WHAT IS NEEDED – Copy exactly the lines from the start of the data below through the one that carries "Continued from: Frame 95", and only those.

(Dataset records)

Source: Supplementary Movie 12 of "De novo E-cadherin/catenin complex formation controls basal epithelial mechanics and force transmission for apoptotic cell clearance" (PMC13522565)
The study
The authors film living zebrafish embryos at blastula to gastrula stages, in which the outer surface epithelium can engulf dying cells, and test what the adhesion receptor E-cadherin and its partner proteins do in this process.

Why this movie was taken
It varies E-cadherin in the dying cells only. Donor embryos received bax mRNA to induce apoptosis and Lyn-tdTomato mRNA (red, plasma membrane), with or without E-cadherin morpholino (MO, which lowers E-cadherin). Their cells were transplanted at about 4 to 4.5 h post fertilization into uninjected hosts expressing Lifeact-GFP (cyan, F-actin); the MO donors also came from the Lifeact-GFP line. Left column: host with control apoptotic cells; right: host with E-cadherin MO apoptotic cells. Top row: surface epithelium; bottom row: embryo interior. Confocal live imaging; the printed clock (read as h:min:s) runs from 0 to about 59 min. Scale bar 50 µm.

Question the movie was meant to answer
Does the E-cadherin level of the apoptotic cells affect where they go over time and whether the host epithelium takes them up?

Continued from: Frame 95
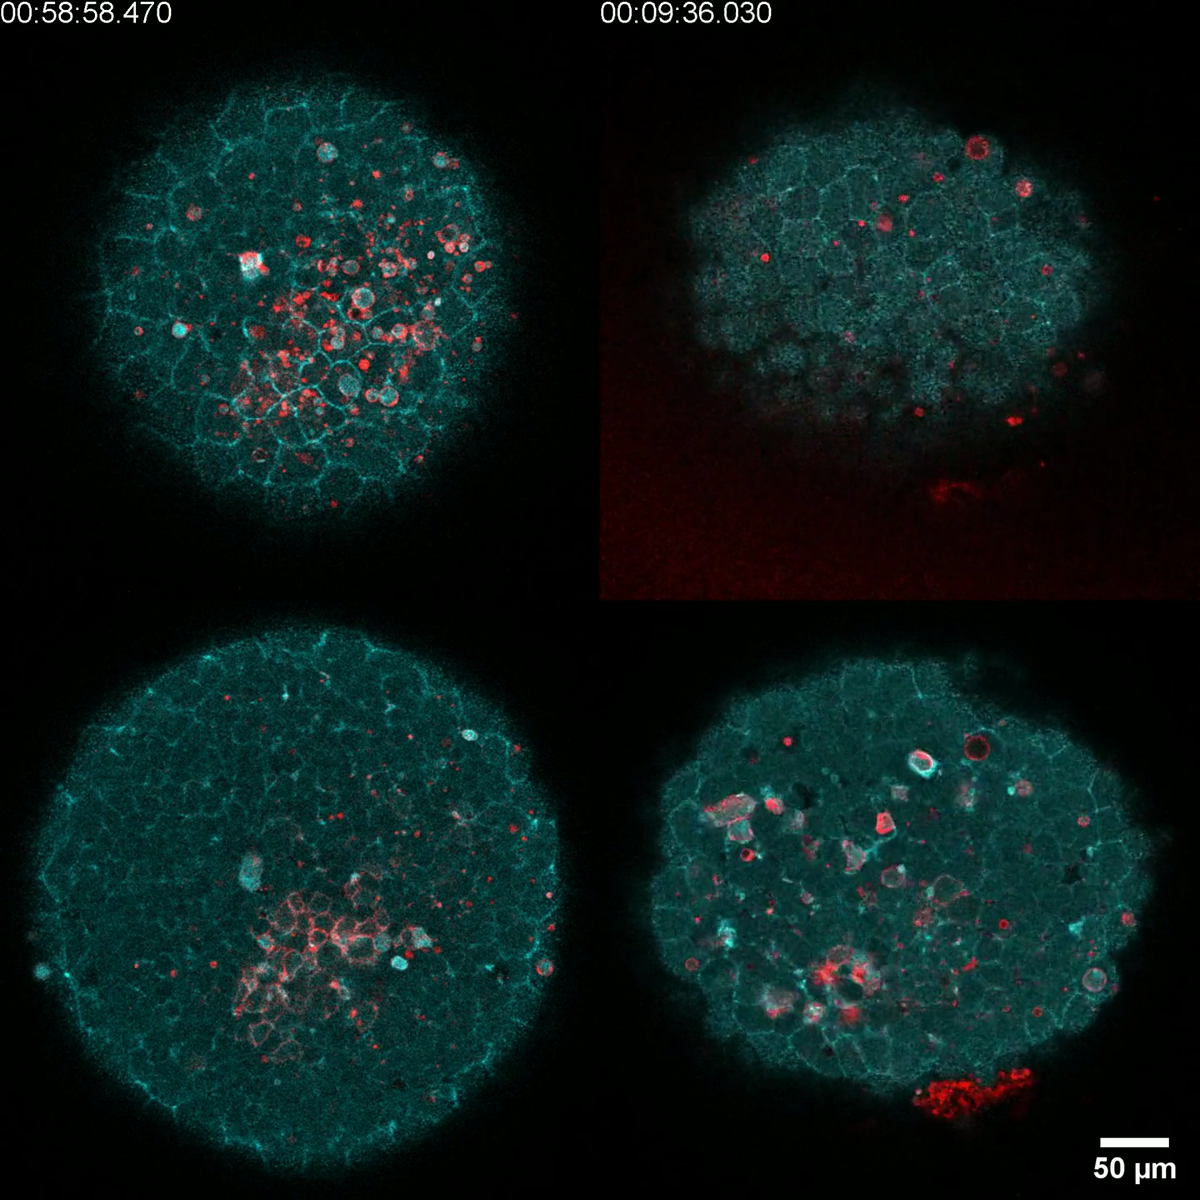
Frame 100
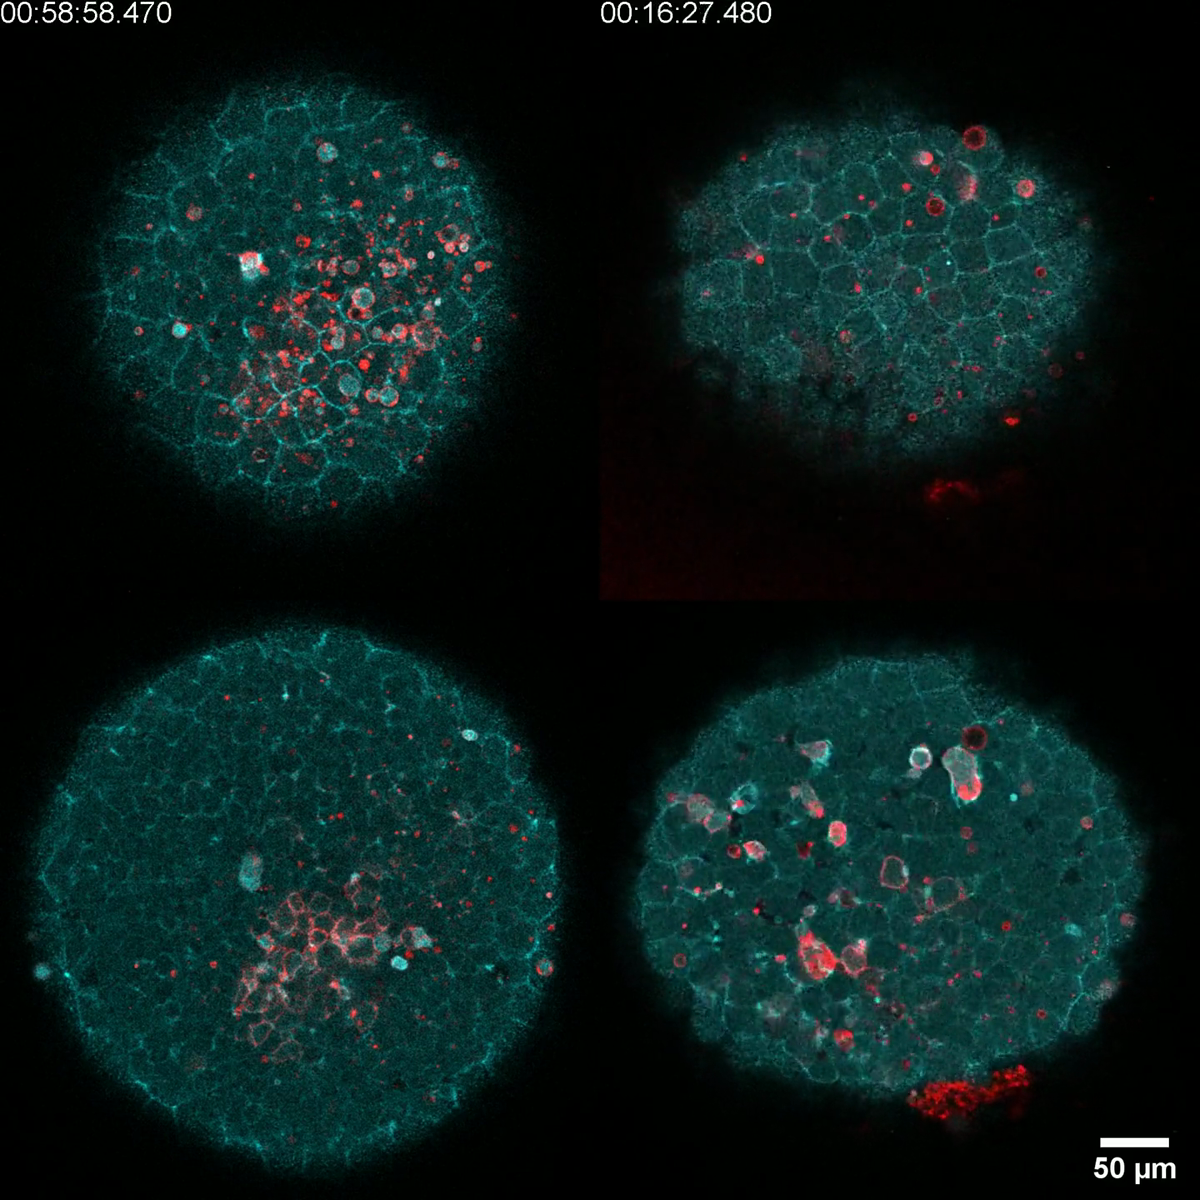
Inside the host, the E-cadherin MO donor cells keep remodelling, and some are now reaching the epithelial level. One near the rounded edge cell grows from an angular profile into a long, polarised body with a Lifeact rim and Lyn-tdTomato concentrated at one end. This suggests bleb-based movement by a weakly adherent donor not yet fragmented, though the cell may partly be rising into the section. Another donor rounds into a small, Lifeact-rimmed body. The lower clump draws together over its unlabelled area, so it is not simply dispersing.

A small, ringed corpse leaves the interior view at about 13 to 14 minutes and appears at the same lateral position at the surface by 15. The rounded donor and part of the elongated one also gain surface profiles, so both probably span the two depths for now. Bodies at the surface roughly double from 10 to 16 minutes, to about 50, which is still only about half the control's number at the same clock time. Epithelial borders sharpen over the same interval, so a deeper section could account for much of this rise, and no corpse is clearly enclosed. E-cadherin loss may therefore reduce transfer without abolishing it. The control is held at its end.

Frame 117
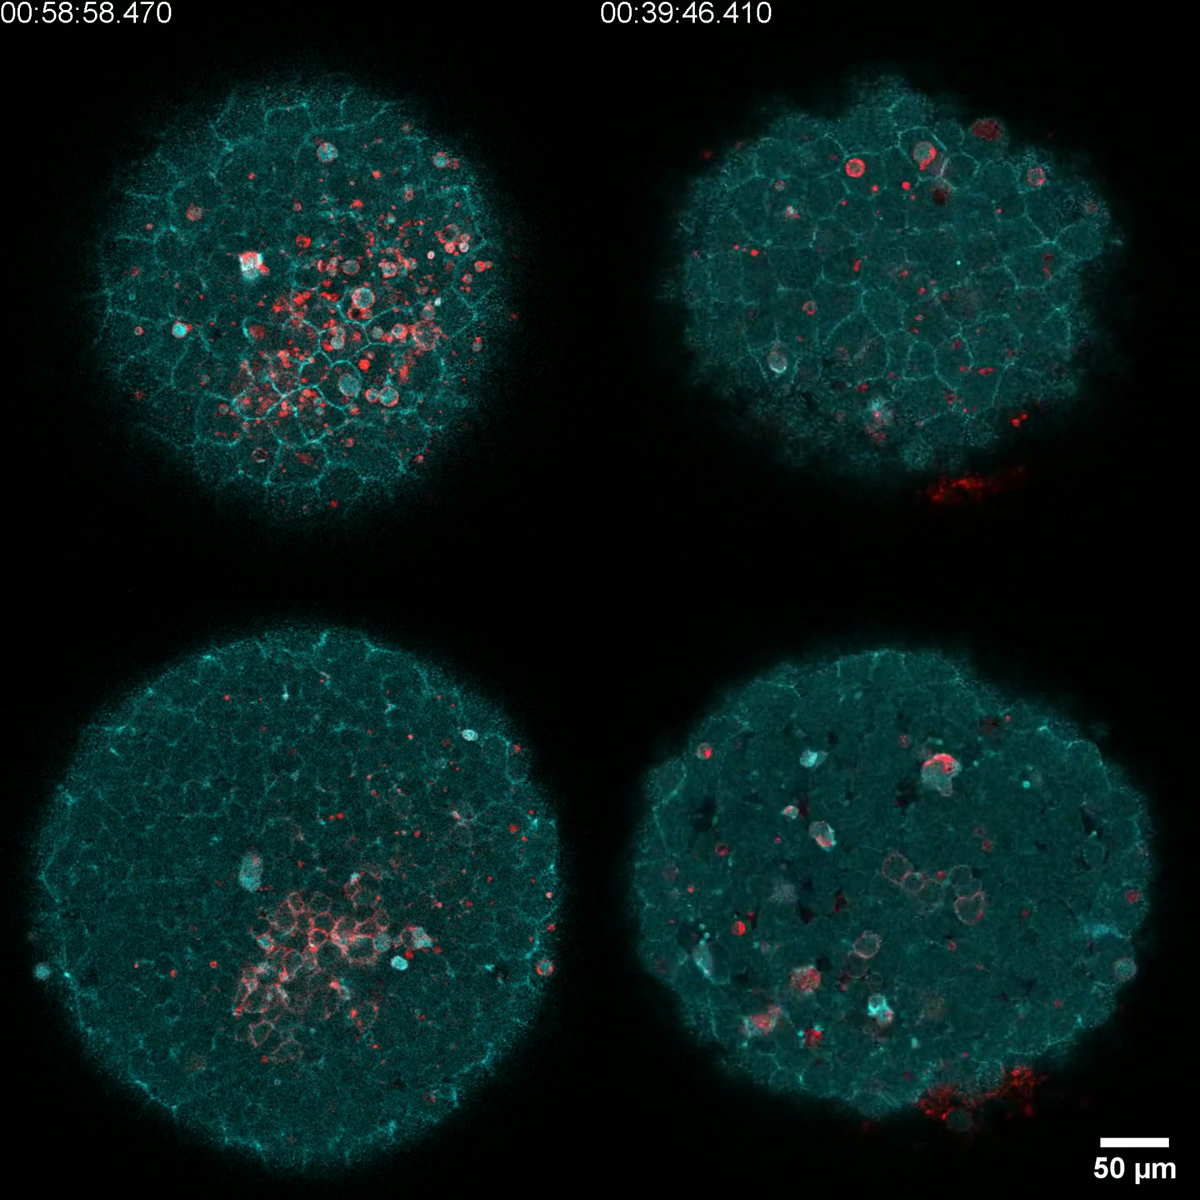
The E-cadherin MO donors stay motile, and the surface epithelium stops gaining them: bodies at its level level off near 50, although a few notable corpses do arrive. The rounded, Lifeact-rimmed donor leaves the interior view by about 20 minutes, while its counterpart at the same lateral position enlarges at the surface and persists to 40 minutes. It lies within the outline of one epithelial cell throughout, and its Lyn-tdTomato gathers into a crescent on one side. A second, ringed corpse arrives nearby at about 21 to 23 minutes and also holds its place within an outlined epithelial cell. Both are probably captured, but a corpse pressed against the underside would look similar, and the donors' own Lifeact still prevents identification of host cups.

The elongated donor touches the epithelial level only intermittently and remains in the interior, becoming compact as its Lyn-tdTomato-rich pole swings to the opposite side, probably through repeated blebbing. The lower clump breaks apart, and unlabelled spaces open among deep cells, probably interstitial fluid. Interior donors become fewer without a matching rise at the surface; some probably moved out of plane, and fading adds to the loss, since the donor mass outside the embryo dims too. Several outlined donors remain unfragmented. Reduced delivery is therefore likely, but uptake after contact remains untested here.

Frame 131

RESULT BELOW –
Source: Supplementary Movie 12 of "De novo E-cadherin/catenin complex formation controls basal epithelial mechanics and force transmission for apoptotic cell clearance" (PMC13522565)
The study
The authors film living zebrafish embryos at blastula to gastrula stages, in which the outer surface epithelium can engulf dying cells, and test what the adhesion receptor E-cadherin and its partner proteins do in this process.

Why this movie was taken
It varies E-cadherin in the dying cells only. Donor embryos received bax mRNA to induce apoptosis and Lyn-tdTomato mRNA (red, plasma membrane), with or without E-cadherin morpholino (MO, which lowers E-cadherin). Their cells were transplanted at about 4 to 4.5 h post fertilization into uninjected hosts expressing Lifeact-GFP (cyan, F-actin); the MO donors also came from the Lifeact-GFP line. Left column: host with control apoptotic cells; right: host with E-cadherin MO apoptotic cells. Top row: surface epithelium; bottom row: embryo interior. Confocal live imaging; the printed clock (read as h:min:s) runs from 0 to about 59 min. Scale bar 50 µm.

Question the movie was meant to answer
Does the E-cadherin level of the apoptotic cells affect where they go over time and whether the host epithelium takes them up?

Continued from: Frame 95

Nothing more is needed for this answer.